In a similar vein, scientists have had to face the prospect that if and when we come across a potential bed of biomass, or even organic molecules that might become life forms one day, it is logical to reason that there is no way we could go and scoop a spoonful of this stuff and analyze it without dropping a few molecules of our own germs on them, potentially creating a ghastly hybrid creation like the movie The Thing.

This issue already has the scientific community in a bind. There was a recent discovery of a pristine underground lake beneath Antarctica. It is such a pure specimen of million years old ecology that there is a conundrum with sending a probe down into it. We would presumably contaminate the lake with 2011 DNA. As a result, scientists from all countries of the world have agreed to a moratorium on exploration of the lake until a fail safe means of examining the lake without contaminating it can be found.
This has implications because a similar situation is in Saturn’s moon Titan. An icy surface is believed to have an ocean underneath it, possibly heated by the moon’s core. This is the most enticing possible home for extra terrestrial life we can reasonably reach. But how do we send a probe down there without mixing earth microbes with the life there? Or does it matter?

Either way the idea of ‘beaming down’ to a planet getting dirty and like Captain Kirk, getting it on with the alien females and then leaving the planet like nothing was done, well, that is a myth of major proportions.

So there it is, we not only are not flying into space, may never know space travel, and have major questions about what to do if an when we find even other microbes, let alone animate life forms – or Pandora-like humanoids… But some of us are dreamers, and we must dream.

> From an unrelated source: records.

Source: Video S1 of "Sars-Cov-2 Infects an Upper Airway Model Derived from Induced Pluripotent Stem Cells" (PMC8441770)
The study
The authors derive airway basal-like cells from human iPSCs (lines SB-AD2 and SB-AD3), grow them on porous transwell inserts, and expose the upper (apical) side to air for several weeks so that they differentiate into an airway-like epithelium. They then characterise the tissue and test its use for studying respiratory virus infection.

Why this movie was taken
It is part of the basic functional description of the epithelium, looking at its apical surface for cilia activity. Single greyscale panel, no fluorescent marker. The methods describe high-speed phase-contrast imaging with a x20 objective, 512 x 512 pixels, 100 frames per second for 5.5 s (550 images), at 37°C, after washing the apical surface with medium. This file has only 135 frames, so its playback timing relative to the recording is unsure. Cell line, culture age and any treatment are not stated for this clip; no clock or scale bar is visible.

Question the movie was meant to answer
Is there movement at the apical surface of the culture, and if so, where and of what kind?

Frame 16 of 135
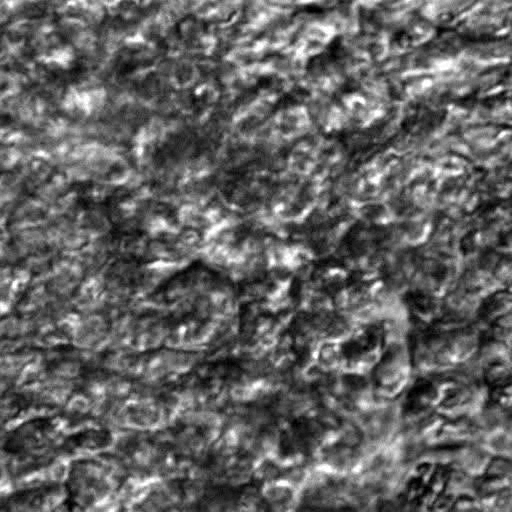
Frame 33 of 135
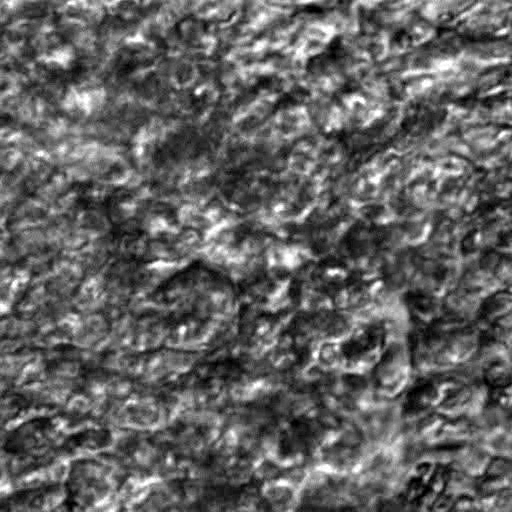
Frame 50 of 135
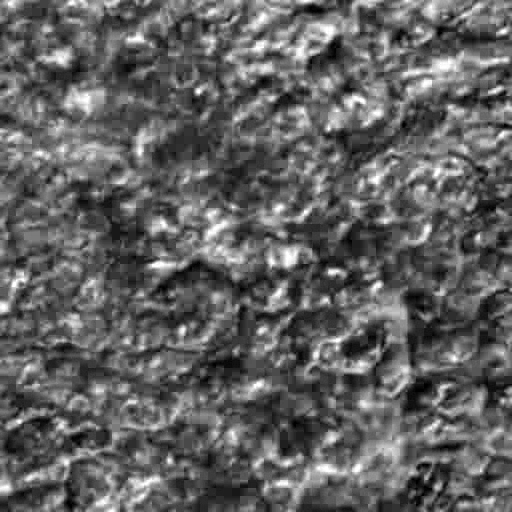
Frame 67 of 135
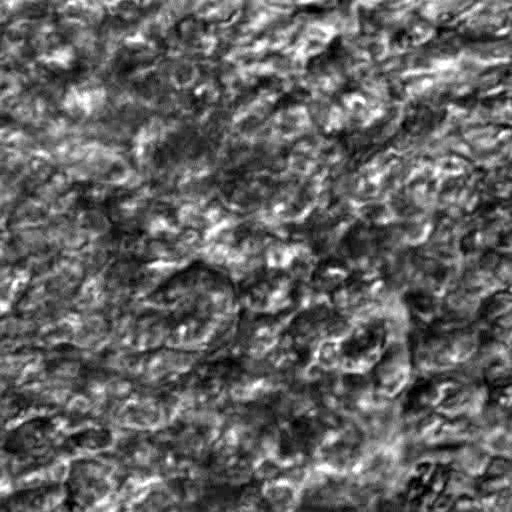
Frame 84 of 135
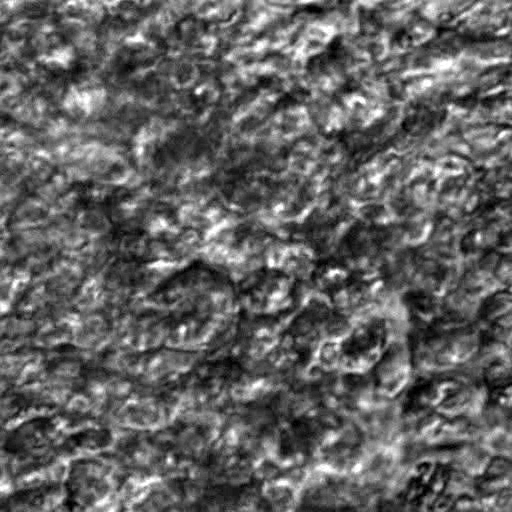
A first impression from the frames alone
Surface material turns as a sheared swirl whose inner part rotates farther than its rim. The notes find one-sense rotation about a quarter of the field wide, averaging three to four degrees, with a larger angle nearer the centre and stationary cells outside. This is very slow beside strokes repeating every two to three frames. The recognised beating body lies off-centre, so simple pushing at the rim by that tuft does not obviously explain faster turning inside. A soft layer anchored at its edge and driven from several sides or from beneath would fit. Recoil after the wash or a twisting contraction of the cells below could also do it. In human bronchial cultures ordered beating drives circular mucus flow (PMC5799192); that cilia do so here is inference.

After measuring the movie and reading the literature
Slow mucus-like swirl beside beating airway cilia
In one clip, one patch of soft material on a lab-grown airway surface slowly turns in a single direction around a spot next to beating cilia while the surrounding tissue stays still, probably because cilia stir a small piece of mucus, though this was not tested.

What caused this motion cannot be tested here: there is one swirl in one clip, with no inhibitor, beads, labels or second movie. What can be said is that a patch of soft surface material really turns slowly while its surroundings stay still. Of 222 quiet (non-beating) tracks that moved, 215 go counter-clockwise. Rotation is about 4.5 degrees, against at most 0.28 at 26 other sites treated the same way, and field drift is under half a pixel. Periodic jumps from compression do not explain it.

The loop is not equally well shown all round. Quiet texture turns on the left and below and weakly at the lower right, but the right-hand side is still (0.09 +/- 0.15 degrees). Across the top and upper right only beating pixels can be followed, and they turn the same way.

The claim that the inner part turns farther than the rim holds in a narrower form. Averaged over quiet tracks the angle is flat near 4 degrees from 20 to 50 pixels, then falls to 0.2 outside. The middle exceeds the rim in all four sectors that can be compared, but the innermost zone exceeds the middle in only two. Much of the steep inner rise seen over all pixels comes from beating pixels. Synthetic rigid and sheared rotations were told apart by the method.

The first reader placed the beating body at the edge. In fact a beating patch covers a quarter of the swirl, on its upper right, and reaches close to the centre. Material there is carried up and left, the direction needed to turn the swirl. Local cilia stirring a loose, edge-held piece of mucus is therefore the simplest reading, at about 70%. Mucus, anchoring and drive are all inferred. Quiet texture turns steadily, which speaks against recoil, but the beating pixels speed up and then slow, which does not fit steady drive unless tracking fails there. Three other patches beat about as strongly with almost no drift, so beating alone is not sufficient.

The paper uses the clip only to show motile cilia and does not report rotation. Its Fig. 2C contains a still of a larger mucus spiral. Cilia-driven swirls from 10 micrometres to the whole dish are already described in human bronchial cultures (PMC5799192), and a model predicts small local ones at low ciliary density. What is left as new is one-sided detected beating with a sheared outer zone in one iPSC-derived culture: a modest new case of a known behaviour.

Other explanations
1. Elastic recoil or settling after the wash (about 12%). For: slowing in the beating pixels. Against: quiet texture does not slow. A relaxation longer than the clip is not excluded.
2. Twisting contraction or migration of cells below (about 10%). Against: stationary surroundings at 80-95 px (0.2 deg), and a speed near 1 um/s if a pixel is about 0.3 um and the clip about 5 s (both inferred), far above usual epithelial migration (established knowledge). Contraction can be that fast and there is no membrane label.
3. Other or mixed causes, for example fluid currents from cilia outside the patch (about 7%).
4. Tracking, compression or drift artefact as the whole explanation (about 1%): excluded by centre-optimised null sites, other beating patches, two methods, synthetic tests and visible movement. It may still account for part of the angle in beating pixels.
Within the best explanation, hidden cilia under the gel on the left and bottom cannot be excluded, so drive from one side only is not established.

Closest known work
Nearest: PMC5799192 (passages opened). Human bronchial cultures; cilia drive one-sense swirls with radii from 10 um to the whole dish, in either direction, with size growing with ciliary density. Same: local, steady rotation on a partly ciliated culture. Different: there the cilia under the swirl are arranged circularly and mucus turns as a rigid body in many cases; here detected beating is on one side and the outer zone is sheared, in iPSC-derived tissue.
PMC7242329 (passages opened): model with small localised swirls at low ciliary density and short-range shear near ciliated elements.
PMC4975472 (passages opened): mucus 'hurricanes', local ones 'routinely observed'; rotational velocity about linear with radius.
PMC10661087 and PMC5596833 (search listing only): mucus held by goblet-cell mucin; a lead for anchoring.
Left as new: only the one-sided detected beating with a sheared outer zone, in one iPSC-derived culture.

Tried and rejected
- Field drift or key-frame jumps as the cause: rejected.
- Direct first-to-last matching: unreliable in the upper part; replaced by stepwise tracking.
- One rigid rotation for the whole patch: accounts for only about 40-45% of the motion.
- Smooth rise of angle to the centre: not consistent once beating pixels are removed; 2 of 4 sectors.
- 'Rigid core' as a firm claim (my first draft): weakened, since sectors differ from 2.5 to 7.9 deg inside 30 px.
- Beating body only at the rim: rejected.
- Absolute frequency and speed: no trusted frame interval or scale.

So what about all of the visitors we seem to keep getting? All of the alien abduction stories, the many many unexplainable lights in the sky all around the world, maybe we are being visited. All I can say to that is, we must surely look like a population unworthy of membership in the galactic community, And if we don’t qualify for membership, I hope we’re not roadkill on some galactic superhighway, As I’ve said before, I hope they like The Funk.